È preoccupata, non sa come fare e mentre cerca una soluzione lui le afferra i capelli, la tira verso il suo sesso e glielo spinge fino in gola, la sta scopando in bocca adesso. Lei sente i conati di vomito che l’afferrano, cerca di divincolarsi ma è stretta a lui e non ci riesce. “Toccati la fica piccola cagna, cerca di fare pipì mentre ti procuri il piacere e il tuo Padrone sta per venirti in gola”.
Comincia a toccarsi.
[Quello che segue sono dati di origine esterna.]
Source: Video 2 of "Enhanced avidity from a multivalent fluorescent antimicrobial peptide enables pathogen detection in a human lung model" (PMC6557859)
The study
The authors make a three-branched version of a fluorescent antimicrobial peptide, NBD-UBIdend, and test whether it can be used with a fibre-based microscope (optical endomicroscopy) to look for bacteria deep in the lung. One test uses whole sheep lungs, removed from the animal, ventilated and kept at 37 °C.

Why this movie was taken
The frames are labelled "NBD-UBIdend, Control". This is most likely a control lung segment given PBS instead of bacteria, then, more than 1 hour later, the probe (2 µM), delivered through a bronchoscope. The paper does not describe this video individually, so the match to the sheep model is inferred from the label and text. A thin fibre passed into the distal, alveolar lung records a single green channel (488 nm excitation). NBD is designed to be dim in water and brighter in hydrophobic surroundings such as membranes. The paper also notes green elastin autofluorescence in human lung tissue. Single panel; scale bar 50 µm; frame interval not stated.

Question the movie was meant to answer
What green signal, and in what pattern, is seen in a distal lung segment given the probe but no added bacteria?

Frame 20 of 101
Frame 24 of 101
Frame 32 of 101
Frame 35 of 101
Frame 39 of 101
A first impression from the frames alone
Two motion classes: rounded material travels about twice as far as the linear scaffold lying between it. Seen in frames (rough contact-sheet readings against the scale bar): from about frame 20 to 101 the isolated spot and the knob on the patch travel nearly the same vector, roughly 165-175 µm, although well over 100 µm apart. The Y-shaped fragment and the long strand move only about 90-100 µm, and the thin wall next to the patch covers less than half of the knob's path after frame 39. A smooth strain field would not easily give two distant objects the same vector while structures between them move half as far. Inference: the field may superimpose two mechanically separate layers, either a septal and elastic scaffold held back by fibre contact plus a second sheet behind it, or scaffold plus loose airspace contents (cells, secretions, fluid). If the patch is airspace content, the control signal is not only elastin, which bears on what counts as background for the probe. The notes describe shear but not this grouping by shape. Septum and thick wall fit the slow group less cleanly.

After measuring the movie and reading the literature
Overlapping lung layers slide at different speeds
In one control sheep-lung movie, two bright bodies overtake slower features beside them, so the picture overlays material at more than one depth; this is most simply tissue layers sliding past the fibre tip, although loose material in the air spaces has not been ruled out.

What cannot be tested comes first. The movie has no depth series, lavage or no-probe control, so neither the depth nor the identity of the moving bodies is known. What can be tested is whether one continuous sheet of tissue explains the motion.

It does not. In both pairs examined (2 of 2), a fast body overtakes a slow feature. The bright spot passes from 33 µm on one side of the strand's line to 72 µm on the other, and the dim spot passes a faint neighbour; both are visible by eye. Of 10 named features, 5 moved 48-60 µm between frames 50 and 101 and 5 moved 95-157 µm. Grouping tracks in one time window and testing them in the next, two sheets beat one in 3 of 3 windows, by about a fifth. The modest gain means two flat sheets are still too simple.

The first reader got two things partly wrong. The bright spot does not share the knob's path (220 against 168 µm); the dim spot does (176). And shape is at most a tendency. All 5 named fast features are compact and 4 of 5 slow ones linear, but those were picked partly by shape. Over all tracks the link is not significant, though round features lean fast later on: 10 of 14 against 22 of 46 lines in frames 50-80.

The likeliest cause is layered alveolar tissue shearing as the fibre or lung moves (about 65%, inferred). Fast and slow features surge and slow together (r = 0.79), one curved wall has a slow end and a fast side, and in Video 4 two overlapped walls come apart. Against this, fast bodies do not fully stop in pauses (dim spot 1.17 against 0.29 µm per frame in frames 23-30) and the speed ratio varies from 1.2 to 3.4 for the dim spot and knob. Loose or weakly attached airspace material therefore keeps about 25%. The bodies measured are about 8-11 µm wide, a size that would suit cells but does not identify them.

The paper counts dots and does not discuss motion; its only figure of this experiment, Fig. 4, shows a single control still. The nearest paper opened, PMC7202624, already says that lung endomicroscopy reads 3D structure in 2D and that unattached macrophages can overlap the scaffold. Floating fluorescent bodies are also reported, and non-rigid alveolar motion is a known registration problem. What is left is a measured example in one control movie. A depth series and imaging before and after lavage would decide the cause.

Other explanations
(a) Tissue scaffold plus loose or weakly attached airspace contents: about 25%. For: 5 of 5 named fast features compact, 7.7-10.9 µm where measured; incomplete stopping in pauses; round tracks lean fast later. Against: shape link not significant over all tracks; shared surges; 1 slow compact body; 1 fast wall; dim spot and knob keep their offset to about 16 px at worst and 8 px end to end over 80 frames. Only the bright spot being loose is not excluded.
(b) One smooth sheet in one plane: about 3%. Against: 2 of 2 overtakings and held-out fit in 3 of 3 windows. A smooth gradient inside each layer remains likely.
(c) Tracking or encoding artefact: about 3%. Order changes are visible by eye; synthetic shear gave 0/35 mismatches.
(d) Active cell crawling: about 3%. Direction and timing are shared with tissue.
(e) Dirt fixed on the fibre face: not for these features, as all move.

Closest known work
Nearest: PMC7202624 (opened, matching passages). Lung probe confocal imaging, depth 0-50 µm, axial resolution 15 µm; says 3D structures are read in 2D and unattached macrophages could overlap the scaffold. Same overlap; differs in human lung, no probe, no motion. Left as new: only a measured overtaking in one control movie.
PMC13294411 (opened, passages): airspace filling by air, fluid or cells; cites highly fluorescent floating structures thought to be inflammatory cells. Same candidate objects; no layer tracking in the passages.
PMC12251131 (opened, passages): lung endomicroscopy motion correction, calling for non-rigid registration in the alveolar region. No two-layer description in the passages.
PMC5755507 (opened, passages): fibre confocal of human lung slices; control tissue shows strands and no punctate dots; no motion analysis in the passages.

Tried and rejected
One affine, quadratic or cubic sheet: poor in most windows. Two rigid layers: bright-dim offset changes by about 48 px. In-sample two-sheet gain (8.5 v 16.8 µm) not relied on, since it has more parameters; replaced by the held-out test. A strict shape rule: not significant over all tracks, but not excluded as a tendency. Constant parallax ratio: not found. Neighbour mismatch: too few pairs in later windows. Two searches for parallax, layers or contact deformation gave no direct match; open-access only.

Il fatto di sentirsi così degradata in un bagno pubblico, con uomini che sicuramente immaginano cosa le sta succedendo, la consapevolezza di essere un oggetto, amato e desiderato ma pur sempre un oggetto, le fa esplodere lampi nel cervello; prova piacere allo stato puro, dimentica tutto e tutti, sente solo quel cazzo che le sta violando la bocca e il piacere che si sta donando con le proprie mani, ecco all’improvviso l’orgasmo, mentre la pipì comincia ad uscire dalla sua fica spalancata sulla tazza... prima delle goccioline e poi come una fontanella … nello stesso momento sente il piacere del suo Padrone scoppiarle nella gola …Un momento bellissimo per lei, ha soddisfatto in pieno le aspettative del suo Padrone, lo sa bene ma non può impedirsi di guardarlo negli occhi e di implorarlo silenziosamente di dirle qualcosa … di dirle se è stata abbastanza brava, se è riuscita ad essere come lui voleva.
“Sei fantastica cucciola, non avevo dubbi, non ne avevo mai avuti. Tu sei la mia schiavetta adorata. Alzati adesso, torniamo a vedere il resto dell’opera”.
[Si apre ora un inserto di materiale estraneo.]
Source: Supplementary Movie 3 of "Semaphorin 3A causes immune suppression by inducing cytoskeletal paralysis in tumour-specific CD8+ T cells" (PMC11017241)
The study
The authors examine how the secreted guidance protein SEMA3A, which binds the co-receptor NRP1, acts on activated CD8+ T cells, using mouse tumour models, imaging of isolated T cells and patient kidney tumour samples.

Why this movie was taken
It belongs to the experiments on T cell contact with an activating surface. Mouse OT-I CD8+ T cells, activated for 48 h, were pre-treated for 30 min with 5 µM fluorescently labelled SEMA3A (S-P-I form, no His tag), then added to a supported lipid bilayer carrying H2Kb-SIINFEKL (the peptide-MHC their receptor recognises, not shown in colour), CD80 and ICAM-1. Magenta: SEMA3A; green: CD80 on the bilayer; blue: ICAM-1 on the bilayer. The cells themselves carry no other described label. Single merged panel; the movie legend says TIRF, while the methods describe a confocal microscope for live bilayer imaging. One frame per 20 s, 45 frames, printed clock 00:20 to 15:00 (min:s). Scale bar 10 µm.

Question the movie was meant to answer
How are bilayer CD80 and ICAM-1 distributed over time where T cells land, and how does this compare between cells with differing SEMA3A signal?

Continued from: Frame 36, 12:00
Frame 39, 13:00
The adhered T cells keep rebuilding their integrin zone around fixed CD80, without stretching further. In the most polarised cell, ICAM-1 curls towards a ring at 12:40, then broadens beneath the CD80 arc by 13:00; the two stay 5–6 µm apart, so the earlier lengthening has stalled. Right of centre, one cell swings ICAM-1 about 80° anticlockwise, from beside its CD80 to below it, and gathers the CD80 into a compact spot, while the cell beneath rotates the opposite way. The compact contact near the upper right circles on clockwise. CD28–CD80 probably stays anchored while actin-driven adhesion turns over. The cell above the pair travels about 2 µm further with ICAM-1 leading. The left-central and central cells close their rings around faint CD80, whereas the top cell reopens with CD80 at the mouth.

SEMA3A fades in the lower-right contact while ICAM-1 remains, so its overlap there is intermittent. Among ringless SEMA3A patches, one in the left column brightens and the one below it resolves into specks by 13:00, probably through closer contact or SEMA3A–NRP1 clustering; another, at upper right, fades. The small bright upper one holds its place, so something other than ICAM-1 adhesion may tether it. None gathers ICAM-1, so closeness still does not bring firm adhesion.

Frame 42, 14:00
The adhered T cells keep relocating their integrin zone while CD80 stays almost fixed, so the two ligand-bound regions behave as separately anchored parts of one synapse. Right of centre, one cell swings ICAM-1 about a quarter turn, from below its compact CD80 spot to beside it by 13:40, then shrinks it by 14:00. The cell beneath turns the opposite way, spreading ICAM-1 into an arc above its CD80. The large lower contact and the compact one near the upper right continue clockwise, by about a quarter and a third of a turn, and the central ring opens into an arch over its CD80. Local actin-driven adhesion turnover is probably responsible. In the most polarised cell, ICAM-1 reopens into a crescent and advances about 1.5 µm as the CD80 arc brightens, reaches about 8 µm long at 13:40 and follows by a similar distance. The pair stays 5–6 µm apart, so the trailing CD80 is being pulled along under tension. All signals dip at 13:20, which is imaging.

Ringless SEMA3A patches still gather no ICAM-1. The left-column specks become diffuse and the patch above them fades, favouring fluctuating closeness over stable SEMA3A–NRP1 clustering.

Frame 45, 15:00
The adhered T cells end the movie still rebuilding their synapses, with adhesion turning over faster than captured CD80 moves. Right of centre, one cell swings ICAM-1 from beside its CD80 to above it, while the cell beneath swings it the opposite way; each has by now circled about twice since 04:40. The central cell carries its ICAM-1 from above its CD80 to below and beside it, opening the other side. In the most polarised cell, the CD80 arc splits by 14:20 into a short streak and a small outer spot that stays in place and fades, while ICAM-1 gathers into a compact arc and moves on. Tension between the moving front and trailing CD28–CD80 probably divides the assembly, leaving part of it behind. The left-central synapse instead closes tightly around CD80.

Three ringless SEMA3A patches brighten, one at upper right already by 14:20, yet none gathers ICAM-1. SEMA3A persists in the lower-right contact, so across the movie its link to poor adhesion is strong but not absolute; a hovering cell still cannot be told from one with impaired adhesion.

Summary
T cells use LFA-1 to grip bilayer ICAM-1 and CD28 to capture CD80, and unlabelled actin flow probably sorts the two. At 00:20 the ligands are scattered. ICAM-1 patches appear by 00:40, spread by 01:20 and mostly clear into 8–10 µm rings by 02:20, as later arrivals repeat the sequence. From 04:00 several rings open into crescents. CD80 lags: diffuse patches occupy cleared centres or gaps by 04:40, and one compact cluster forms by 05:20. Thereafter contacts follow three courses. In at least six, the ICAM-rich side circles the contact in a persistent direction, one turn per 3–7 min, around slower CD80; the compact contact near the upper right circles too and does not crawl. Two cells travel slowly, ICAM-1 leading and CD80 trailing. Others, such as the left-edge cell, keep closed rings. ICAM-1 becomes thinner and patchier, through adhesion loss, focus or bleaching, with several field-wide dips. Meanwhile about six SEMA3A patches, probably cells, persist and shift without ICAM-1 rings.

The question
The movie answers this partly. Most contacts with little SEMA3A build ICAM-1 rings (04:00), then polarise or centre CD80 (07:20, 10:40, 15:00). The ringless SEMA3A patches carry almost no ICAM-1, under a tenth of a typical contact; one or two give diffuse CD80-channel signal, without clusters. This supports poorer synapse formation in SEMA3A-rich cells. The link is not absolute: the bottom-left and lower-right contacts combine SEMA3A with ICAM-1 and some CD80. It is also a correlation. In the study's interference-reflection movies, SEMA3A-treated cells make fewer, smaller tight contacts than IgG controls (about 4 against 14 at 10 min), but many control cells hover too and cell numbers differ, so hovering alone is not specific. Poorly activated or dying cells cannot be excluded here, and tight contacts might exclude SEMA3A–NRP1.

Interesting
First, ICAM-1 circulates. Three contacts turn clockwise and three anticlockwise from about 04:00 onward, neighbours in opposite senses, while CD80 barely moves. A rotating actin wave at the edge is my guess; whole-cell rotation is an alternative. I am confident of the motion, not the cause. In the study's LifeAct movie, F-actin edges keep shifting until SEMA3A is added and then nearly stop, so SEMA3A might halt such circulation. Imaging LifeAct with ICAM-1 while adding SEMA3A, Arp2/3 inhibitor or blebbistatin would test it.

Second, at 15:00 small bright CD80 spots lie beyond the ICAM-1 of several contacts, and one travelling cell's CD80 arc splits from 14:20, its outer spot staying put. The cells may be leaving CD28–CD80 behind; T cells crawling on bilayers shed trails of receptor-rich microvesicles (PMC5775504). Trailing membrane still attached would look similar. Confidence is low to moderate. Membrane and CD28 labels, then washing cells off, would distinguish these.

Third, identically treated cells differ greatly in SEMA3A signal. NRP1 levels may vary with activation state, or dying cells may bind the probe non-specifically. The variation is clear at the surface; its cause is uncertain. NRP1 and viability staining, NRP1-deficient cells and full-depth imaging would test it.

Sa che adesso deve superare l’ultima prova. Uscire da quel bagno in disordine, accaldata, violata, fustigata e umiliata ma immensamente felice e passare davanti a tutte quelle persone che la guarderanno con compassione o forse con invidia; invidia perché quello che lei ha provato in quei momenti, quelle emozioni così intense e forti, così totali forse loro non le proveranno mai chiusi nei loro falsi moralismi e nei loro pregiudizi. Lei no, lei ha superato quella barriera tempo fa e adesso può passare a testa alta, fiera ed orgogliosa di avere il sedere segnato dai colpi del suo Padrone, perché quello è il segno che la distingue, perché quello è il segno che afferma che lei ha scelto … ed ha scelto di andare oltre!